ABOUT THIS EXERCISE » Nothing but the lines below from the one holding "Frame 16 of 29" up to and including the one holding "Frame 29 of 29" should be copied, exactly and without pictures.

(MATERIALS PROVIDED Opens)

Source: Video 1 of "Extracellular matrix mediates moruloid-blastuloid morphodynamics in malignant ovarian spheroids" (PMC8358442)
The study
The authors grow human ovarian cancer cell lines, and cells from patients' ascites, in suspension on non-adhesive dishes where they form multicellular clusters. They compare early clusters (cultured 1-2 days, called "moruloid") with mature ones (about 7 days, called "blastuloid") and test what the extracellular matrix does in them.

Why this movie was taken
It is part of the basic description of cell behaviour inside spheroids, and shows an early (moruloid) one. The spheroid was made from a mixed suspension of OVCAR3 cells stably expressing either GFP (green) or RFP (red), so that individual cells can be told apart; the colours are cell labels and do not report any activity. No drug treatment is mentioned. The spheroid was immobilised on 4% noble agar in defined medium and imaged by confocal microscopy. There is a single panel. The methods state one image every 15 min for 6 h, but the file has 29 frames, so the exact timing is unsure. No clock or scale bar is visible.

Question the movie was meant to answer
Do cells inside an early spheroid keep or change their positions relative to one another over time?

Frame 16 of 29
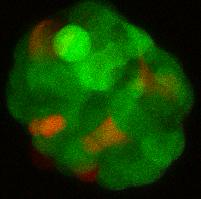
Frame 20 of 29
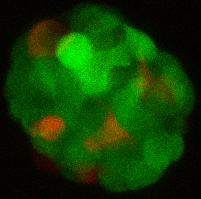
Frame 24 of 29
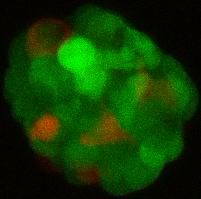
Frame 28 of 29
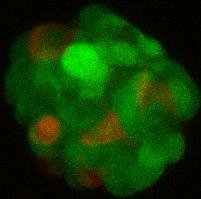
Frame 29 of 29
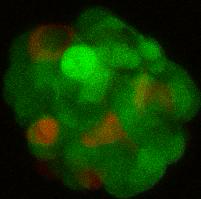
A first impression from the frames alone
An RFP cell hollows into a signet-ring shell around a rounded, nearly RFP-free interior. Seen: the cell is a filled dome up to about frame 13. Its interior then loses RFP while the outer rim stays, and by frames 21-22 a thin RFP line almost closes around a rounded, weakly GFP-positive centre about the size of a cell. The RFP is uneven: thick on the deeper side, thin next to the outside and the sphere. It persists to frame 29, so it is not a brief vesicle. Established: a host cell in a cell-in-cell structure, or a cell with one giant vacuole, typically keeps its cytoplasm as such a crescent. Inference: the RFP cell is wrapping a dim GFP cell, inflating a vacuole (possibly an early private lumen), or being sectioned at a new depth over a neighbour. GFP in the centre does not clearly rise as RFP falls, so capture of a GFP cell is not shown.

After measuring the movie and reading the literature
One red tumour cell becomes a hollow ring
In one young ovarian cancer cell cluster, one of four red-labelled cells measured turns from a solid patch into a ring around a dim interior, but a single optical slice cannot tell whether that interior is a pocket of fluid, a swallowed dim cell, or nothing enclosed at all.

Limits first. This is one cell in one spheroid, seen in one optical plane. Whether anything is enclosed, and what fills it, cannot be tested here: that needs z-stacks, a nuclear or membrane dye, and a fluid tracer.

What is seen. A red OVCAR3 cell at the surface of an early mixed spheroid begins as a solid patch and ends as a ring. Its centre falls from 90 grey levels at frame 4 to 34 at frame 29 while the rim stays near 44-51. A fully enclosed dim basin is present in all nine frames 21-29. The same test is flat in the other three red cells, so the count is 1 of 4. Those cells lose similar total red to bleaching yet stay filled. The first reader's observation holds, with two corrections: the interior keeps some red, about 17-20 against 4-5 outside, and its weak green is not above local background.

What the interior might be. Hole green is 35-43, below the darkest 5% of red-free tissue at equal depth, so an ordinary green cell is unlikely there and the bright neighbouring sphere is excluded. The opening first faces a cleft dark in both colours, then closes. I lean, at about 40%, to a fluid pocket: a vacuole or a roofed-over cleft.

What speaks against this. On its outer sides the hole is greener than the red wall. Most of that is the normal fall of green at the spheroid edge, which the same cell shows while still filled, but a few grey levels in frames 26-28 and a green minimum at one side of the wall remain unexplained. The hole is also greener than the open cleft, and the red-green test changes sign between frames. A dim inner cell therefore stays possible, about 18%. The cell moves about 20 pixels as its neighbour slides past, with visible depth overlap, so a tilted bowl enclosing nothing stays nearly as likely as fluid, about 36%.

Other movies. Neither of the two opened shows a single cell hollowing. Video 2 shows two red-walled, green-poor cavities that shrink or collapse by frame 8, probably multicellular; Video 7 shows whole-spheroid lumens.

Literature. The source paper outlines this cell only as a moving object. The nearest result I opened is the giant vacuole of detached epithelial cells (PMC11542918); entosis in ovarian cancer spheroids (PMC10091871) and fluid-driven lumens in this system (PMC12590526) are also known. At most this is a new case of one of these.

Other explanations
1. SECTIONING OR DRAPING, about 36%: a bowl-shaped RFP cell tilts or moves in z and nothing is enclosed. For: one plane; the cell's centroid moves from row 62, column 54 to about row 40, column 48 as the GFP sphere slides past, and red-green depth overlap is visible; spheroid area grows 10%; soft, slow change; residual red. Against: ordinary GFP tissue does not show through the hole; 0 of 3 other RFP cells do this. Not excluded.

2. CELL-IN-CELL, about 18%: For: cell-sized hole in a crescent; faint green asymmetry described above; entosis occurs in ovarian cancer spheroids. Against: no rise to ordinary GFP level; the green profile by depth is nearly the same before and after. The within-cell red-green test is mixed: r = -0.19, -0.08 and -0.09 in frames 24, 25 and 23 (slightly greener hole), 0 in frames 22 and 26, +0.19 to +0.33 in frames 27-29 (less green hole); synthetic additions of 20-30 levels are recovered in frames 24-29 but not 22-23. A dim GFP or unlabelled occupant is not excluded. The bright sphere as occupant is excluded (hole 37-40, sphere over 200).

3. NUCLEUS WITHOUT RFP, OR A DYING, SWELLING CELL, about 5%: the cell was filled for 13 frames; 0 of 3 other RFP cells show a hole. No viability marker, so death is untested.

4. BLEACHING, COMPRESSION OR SCALING, about 1%: loss is centre-only, and the same test is flat in 3 of 3 control cells.

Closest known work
NEAREST: PMC11542918 (opened). Suspended MCF-10A cells form one giant vacuole filling most of the cell, without an inner cell. SAME: detached single epithelial cell, signet-like, within hours. DIFFERS: mainly after actin disruption, only occasional without; made by fusion of many small vacuoles; no ovarian line in the passages read. LEFT AS NEW, if the hole is real in 3D: such a compartment arising untreated in an OVCAR3 cell inside a spheroid, opening beside a surface cleft.

PMC10091871 (opened): entosis in ovarian cancer patient spheroids, patient cells by time-lapse and OVCAR8. SAME: disease, non-adherent culture. DIFFERS: an inner cell is seen there, none here.

PMC12590526 (opened): same moruloid-blastuloid system; lumens take fluid from outside and collapse. DIFFERS: multicellular lumens.

PMC11949850 (opened): OVCAR-3 moruloids given basement membrane develop microlumina. DIFFERS: phase contrast, added matrix, no cell-level origin.

PMC10669708 (abstract only): engulfing senescent cancer cells keep a seemingly empty vacuole. PMC10907354, PMC7563411 (abstracts only): entosis reviews.

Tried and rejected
- Red-green regression inside the cell: sign changes between frames, insensitive in frames 22-23; reported as mixed.
- Hole green against wall green by direction: hole greener on the outer sides, which looked like a green content until the edge fall-off was measured in the same cell while still filled. The small remainder is kept as evidence against the fluid reading.
- First hole finder met its search-box edge in frames 19-21; not used there.
- A possible transient ring in a GFP cell at lower right, seen by eye in frames 8-16: my score found none and ran to its box edge, so it counts neither way.
- The lobe of the bright GFP sphere pressed on the RFP cell in frames 9-11 is gone by frame 12; capture of it is not supported.
- Sizes are left in pixels: the Fig S8 bar implies an implausibly large cell.

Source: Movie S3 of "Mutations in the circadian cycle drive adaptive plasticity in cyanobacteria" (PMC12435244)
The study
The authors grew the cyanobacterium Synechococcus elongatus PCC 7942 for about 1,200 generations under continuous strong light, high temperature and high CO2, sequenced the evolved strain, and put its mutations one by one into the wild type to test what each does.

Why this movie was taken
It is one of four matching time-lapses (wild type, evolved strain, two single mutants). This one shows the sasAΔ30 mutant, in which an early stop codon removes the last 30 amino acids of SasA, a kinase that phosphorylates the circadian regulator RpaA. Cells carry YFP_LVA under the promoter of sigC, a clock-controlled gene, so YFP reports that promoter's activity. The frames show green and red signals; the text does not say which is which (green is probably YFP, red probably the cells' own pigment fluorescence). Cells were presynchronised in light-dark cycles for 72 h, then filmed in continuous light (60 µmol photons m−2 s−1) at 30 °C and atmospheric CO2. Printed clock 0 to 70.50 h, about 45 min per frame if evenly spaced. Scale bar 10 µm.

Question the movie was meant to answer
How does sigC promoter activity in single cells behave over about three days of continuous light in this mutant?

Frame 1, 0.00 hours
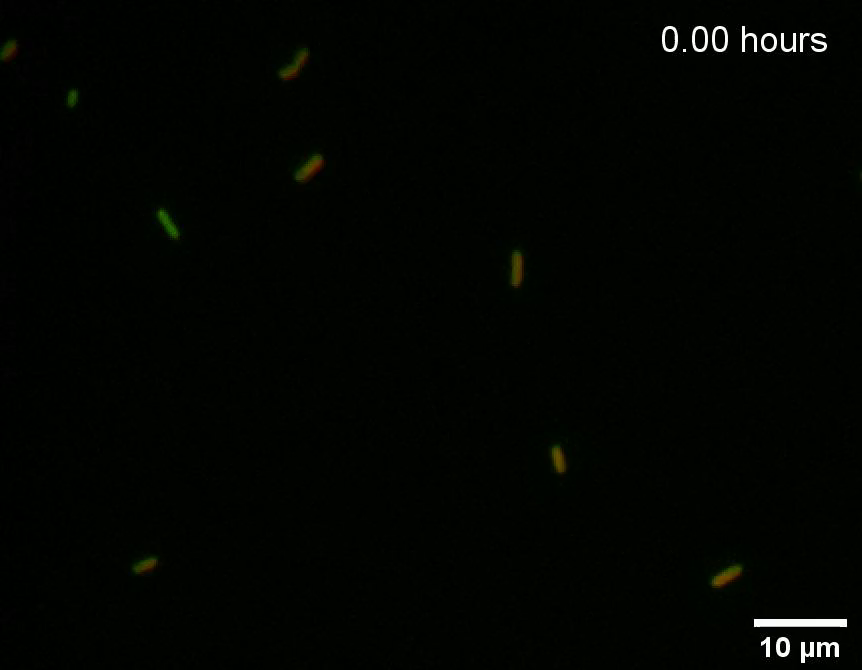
These rod-shaped cyanobacteria each carry a circadian clock that normally times gene expression even in constant light. From other work, KaiA, KaiB and KaiC drive a roughly 24 h cycle of KaiC phosphorylation. SasA docks on KaiC through its N-terminal domain, autophosphorylates and passes phosphate to RpaA, while CikA promotes RpaA dephosphorylation; RpaA~P then switches dusk genes on and restrains many dawn genes. Losing 30 residues from SasA's C-terminal end, where the ATP-binding kinase domain lies, probably weakens this output while leaving the Kai oscillator largely present. The LVA tag makes YFP short-lived, so its level should follow sigC promoter activity, and the movie tests whether that activity still cycles.

At release into continuous light, the founders are isolated rods about 2–4 µm long, and one bent rod may be dividing. Most combine modest YFP with pigment fluorescence, so the promoter is probably weakly active; the edge offset between the signals looks like channel misalignment. Two cells show almost no pigment signal and may be damaged, so their apparent YFP could be autofluorescence. The light-dark cycles should have aligned the cells' phases, but one frame cannot show rhythm or synchrony.

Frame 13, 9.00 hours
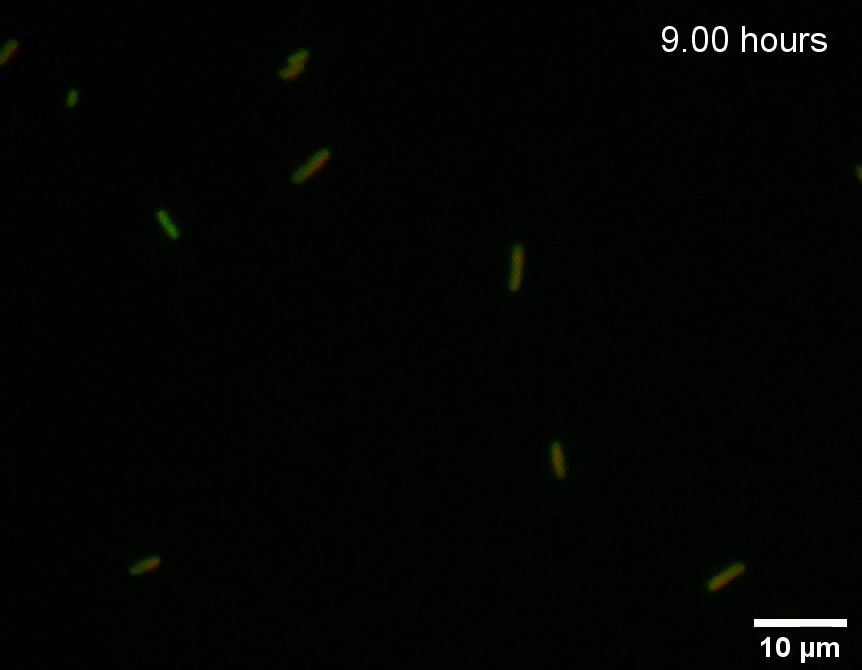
The pigmented mutant cells are growing but have not visibly switched on sigC. They lengthen with little change in width, as expected if new wall is inserted along the rod's sides: two go from about 4 to 5 µm, and shorter ones also extend. A gain of about 25–30% in 9 h implies a doubling time near a day, so they are photosynthesising, though slowly in this modest light. The bent founder did divide, or had already divided: its halves now slide past each other as separate cells.

YFP stays modest, with no clear shared rise. Pigment fluorescence drops by roughly a third within 1.5 h, YFP by only about 15%, and pigment partly recovers by 9 h; a reversible adjustment to the light probably explains this better than lasting bleaching. Because growth dilutes YFP and the LVA tag speeds its degradation, persistent signal would need continued synthesis, unless much of it is background. The two pigment-poor cells neither grow nor fade much, even during the early dip, supporting damage and autofluorescence. Nine hours is under half a cycle, so rhythm loss remains untested.

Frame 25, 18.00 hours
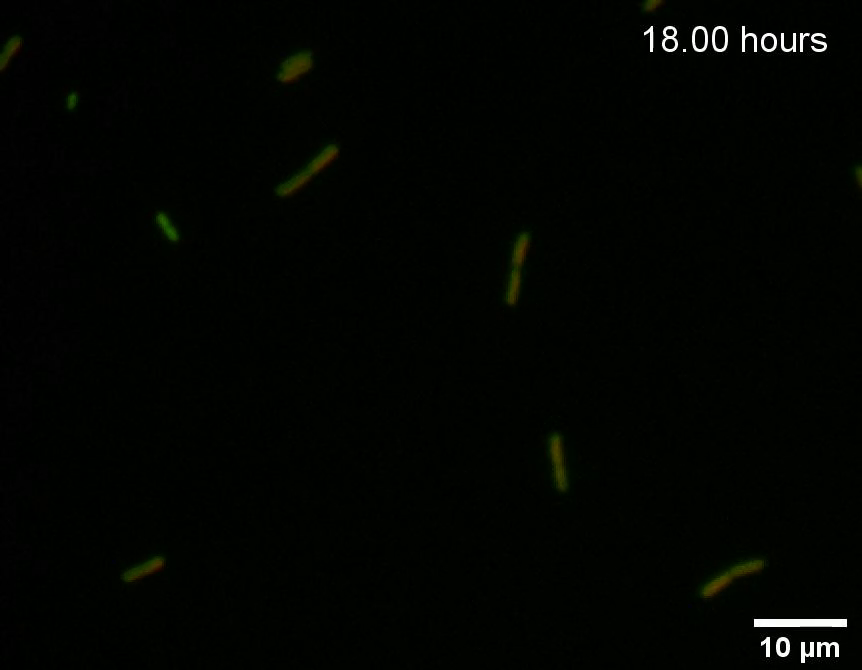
The mutant cells now grow faster and reach division, still without a clear shared pulse of sigC activity. Several rods lengthen by about 55–60% in 9 h, from roughly 5 to 8 µm, so their doubling time is nearer 14 h than the day estimated earlier, probably because they have adjusted to the light. From about 15 h the central rod constricts at midcell, and by 18 h a gap separates its halves; the rod near the scale bar bends at its division site as its daughters part. FtsZ probably drives this constriction. The longest upper rod is also pinching. In other work the clock gates division through SasA and RpaA, but similar cell size could equally explain this timing.

YFP stays low or falls slightly, and the new daughters match each other, as expected from shared cytoplasm. Eighteen hours covers most of a cycle, so a large swing looks less likely, though a shallow one could be missed. The two pigment-poor cells still do not grow.

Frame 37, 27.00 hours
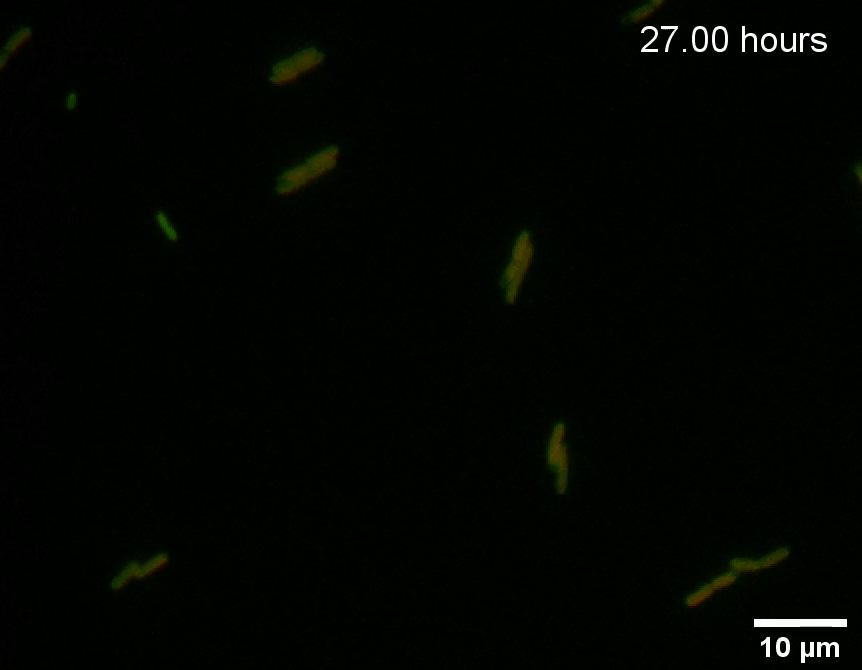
Nearly every pigmented mutant cell is now growing and dividing, while the sigC promoter stays low and flat. In the second upper and central pairs, the outer poles barely move as the daughters lengthen, so their inner poles slip past each other and they come to lie side by side, probably because adhesion or friction resists end-to-end pushing. The first upper pair, already side by side, and the pair near the scale bar instead extend outward. Each daughter near the scale bar goes from nearly 4 to about 6 µm, and by 27 h both pinch or bend at midcell, a second round about 10 h after the first.

Divisions are staggered: the rod below centre parts at about 21–24 h, the lower-left one at 25.5–27 h. That argues against a tight shared gate and fits size-driven timing, although few cells are sampled.

YFP shows no shared peak, and sisters match within about 10%. Their pigment signal can differ by 30–40%, so sisters may inherit unequal shares of pigment-bearing membrane. The record now spans a full nominal 24 h cycle, so low-amplitude or lost sigC rhythm is more likely, as expected if truncated SasA weakens signalling to RpaA. A shallow rhythm remains possible.

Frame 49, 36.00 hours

(MATERIALS PROVIDED Closes)

REPLY »
Frame 16 of 29
Frame 20 of 29
Frame 24 of 29
Frame 28 of 29
Frame 29 of 29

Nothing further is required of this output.